The impersonation session must have a clear, obvious, accessible way to end. The support engineer's UI should display a persistent banner showing whose account they are viewing, how long the session has left, and a prominent exit button. The exit button invalidates the impersonation token and returns the engineer to their own admin session.

// End impersonation session
app.post('/admin/impersonation/end', requireAdminAuth, async (req, res) => {
  const { impersonationTokenJti } = req.body;

  // Revoke the impersonation token
  await redis.setex(`revoked_token:${impersonationTokenJti}`, 7200, '1');

  await auditLog.record({
    event: 'impersonation.ended',
    actorId: req.admin.id,
    jti: impersonationTokenJti,
    timestamp: new Date(),
  });

  res.json({ success: true });
});

RBAC guard

Impersonation is a sensitive capability that should be a named, grantable permission, not an implicit property of being a support employee.
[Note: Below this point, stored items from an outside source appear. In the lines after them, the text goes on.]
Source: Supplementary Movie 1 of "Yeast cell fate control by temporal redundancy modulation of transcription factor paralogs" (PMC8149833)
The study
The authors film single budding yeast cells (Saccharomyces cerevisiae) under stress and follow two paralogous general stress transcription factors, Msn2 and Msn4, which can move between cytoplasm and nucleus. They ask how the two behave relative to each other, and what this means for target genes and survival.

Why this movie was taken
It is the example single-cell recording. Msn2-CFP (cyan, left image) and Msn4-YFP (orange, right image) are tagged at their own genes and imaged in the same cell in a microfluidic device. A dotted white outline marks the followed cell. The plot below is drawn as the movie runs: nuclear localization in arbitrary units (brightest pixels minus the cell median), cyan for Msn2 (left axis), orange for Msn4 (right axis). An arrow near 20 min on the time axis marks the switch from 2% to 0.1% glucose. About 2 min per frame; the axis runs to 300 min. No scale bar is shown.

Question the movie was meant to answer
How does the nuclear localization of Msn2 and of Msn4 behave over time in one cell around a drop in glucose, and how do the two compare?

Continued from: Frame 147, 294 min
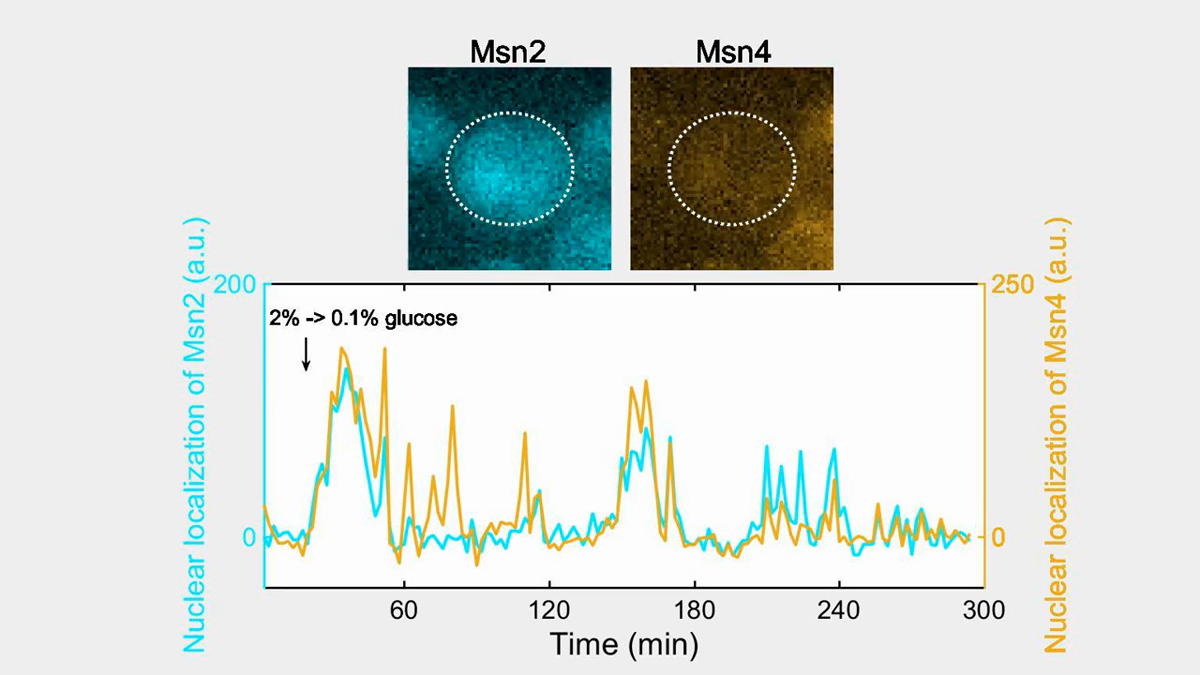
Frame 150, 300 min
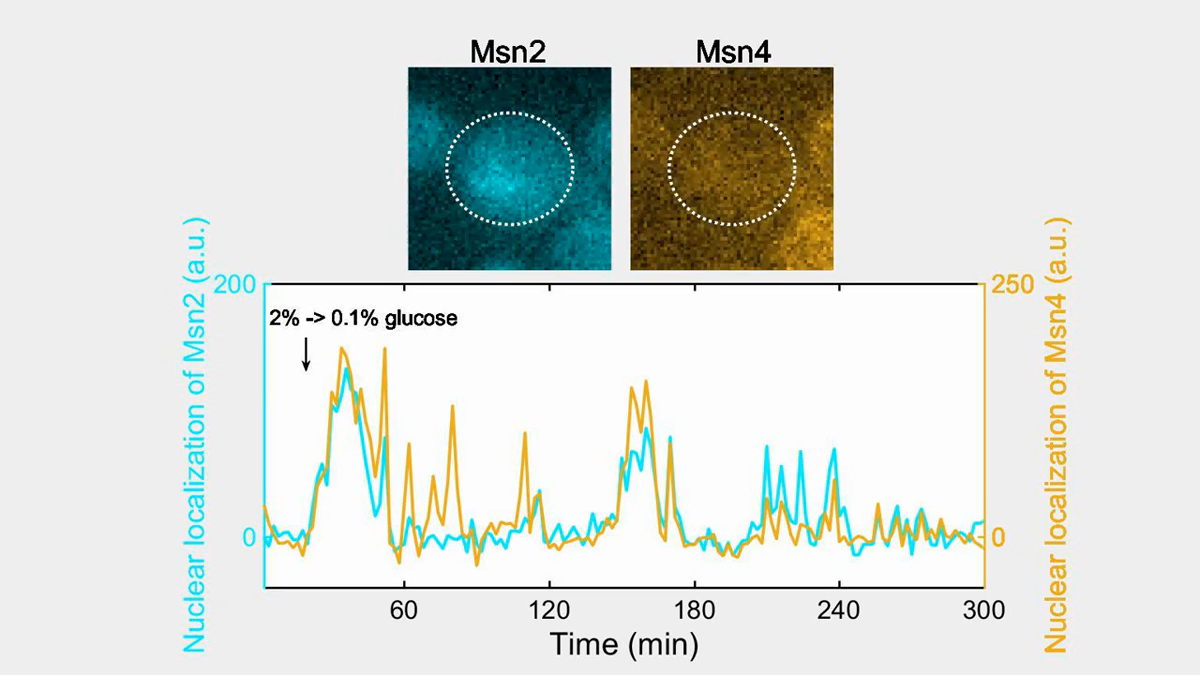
The cell ends the recording with both paralogues still cytoplasmic, so the quiet state seen at 290-294 min holds for another 6 min in 0.1% glucose, probably with enough PKA activity to keep export ahead of import. Msn2 is slightly denser on the side where it gathered before, most visibly at 300 min, but its score is only about 12. Msn4 shows no focus and its score drifts to about -10. Neither change exceeds earlier noise, and the movie stops before showing whether Msn2's patch would become a pulse.

Msn4 brightens along with its background, as display rescaling would predict. Two neighbours carry two to three times this cell's Msn4 signal but similar or slightly less Msn2, while a third matches it in both to within about a fifth. The balance between the paralogues thus differs from cell to cell, mainly through Msn4, in line with the noisy, inducible expression of Msn4 reported elsewhere (PMC6874299). This cell's low Msn4 is the simplest cause of its late Msn2 bias.

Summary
Msn2 and Msn4 are stored in the cytoplasm and act by moving into the nucleus. From other work, protein kinase A (PKA) keeps them out while glucose is ample, and lower PKA activity releases them. PKA is not measured here.

In 2% glucose the cell holds both factors diffuse. Within minutes of the drop to 0.1% near 20 min, it moves both into the nucleus. They peak together near 34-36 min, largely leave by 48 min, briefly return at 52 min and exit at 54 min.

From about 60 to 110 min the cell sends in brief pulses that are mostly Msn4 (62, 72, 80 and 110 min), while its total Msn4 signal rises by about half. Msn2 is absent at 72-80 min and joins weakly at 110 min. A joint entry follows from 150 to about 164 min, and a short joint pulse at 170 min. The cell's Msn4 signal then keeps falling, to about 40% of its maximum by the end, while Msn2 holds. Late pulses (210, 216, 224 and 238 min) bring in both, with low Msn4 scores. Both factors are cytoplasmic at 300 min, with glucose apparently still low.

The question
The movie answers this clearly for one cell and partly in general. Both paralogues enter the nucleus together after the glucose drop, then pulse irregularly. They share most large episodes (34-36, 150-164, 170 and 238 min), but Msn4 enters without Msn2 at 72-80 min. The opposite case, Msn2 with little Msn4 at 224 min, is weaker evidence: relative to the little Msn4 left, Msn4 is enriched at the same place. Their dynamics are therefore neither identical nor fully independent. The 150 min frame shows two overlapping foci, and the 80 min point of the trace shows the clearest divergence.

A shared signal plus differences in Msn4's amount and in each factor's response fits best. In other stimuli the two move with similar timing in single cells, while Msn4's nuclear level varies more between cells (PMC5047750). One cell cannot establish the mechanism or how common it is. Separate scales and fluorophores prevent comparison of absolute amounts. Target genes and survival are not shown.

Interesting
The bias in the scores switches from Msn4 before 120 min to Msn2 after 210 min. Much of this follows the Msn4 pool, which rises and then falls; from other work Msn4 expression is environmentally responsive and Msn2 stable (PMC6874299). Bleaching alone would not make Msn4 rise first, and a neighbour keeps its Msn4 late. In the authors' other budding yeast movie (0.05% glucose), a Msn4 peak near 108 min also precedes a Msn2 peak near 230 min, by which time Msn4 is faint. I am fairly sure the pool matters here, less sure what lowers it. Swapped fluorophores, bleaching controls and many cells would test this.

The cell launches a 14 min joint entry about 130 min after the switch, with no announced change in medium, while a neighbour's apparent nuclear signal appears and disappears out of step. Internal metabolic or cell-cycle changes could trigger it. Blue light can also drive Msn2, and less so Msn4, into the nucleus (PMC5376668, PMC3546054); the quiet 18 min before the switch argue against imaging light alone, but later sensitivity is untested. A PKA-activity reporter, a dye tracking the medium and a dose series of illumination would help.

Some exits take about one frame (54 min), whereas the exit ending the joint entry takes about 6 min. The cell outline stays sharp during the fast exits, so focus slips are unlikely, though nuclear movement is not excluded. Export or rephosphorylation rates may vary. Faster z-stacks with a nuclear marker, and export-deficient *msn5* cells, would test this.

Grant the support:impersonate permission explicitly to specific users or roles, log every grant in the admin audit log, and review the list quarterly. Use time-limited grants where possible — a support engineer handling an escalation may need impersonation access for 30 days, not permanently.

Consider requiring approval for impersonation: the support engineer requests access to a specific user's account in a ticketing system, a supervisor approves the request, and the approval creates an impersonation grant that is valid for a specific time window. This two-person rule means no single support employee can unilaterally access any account.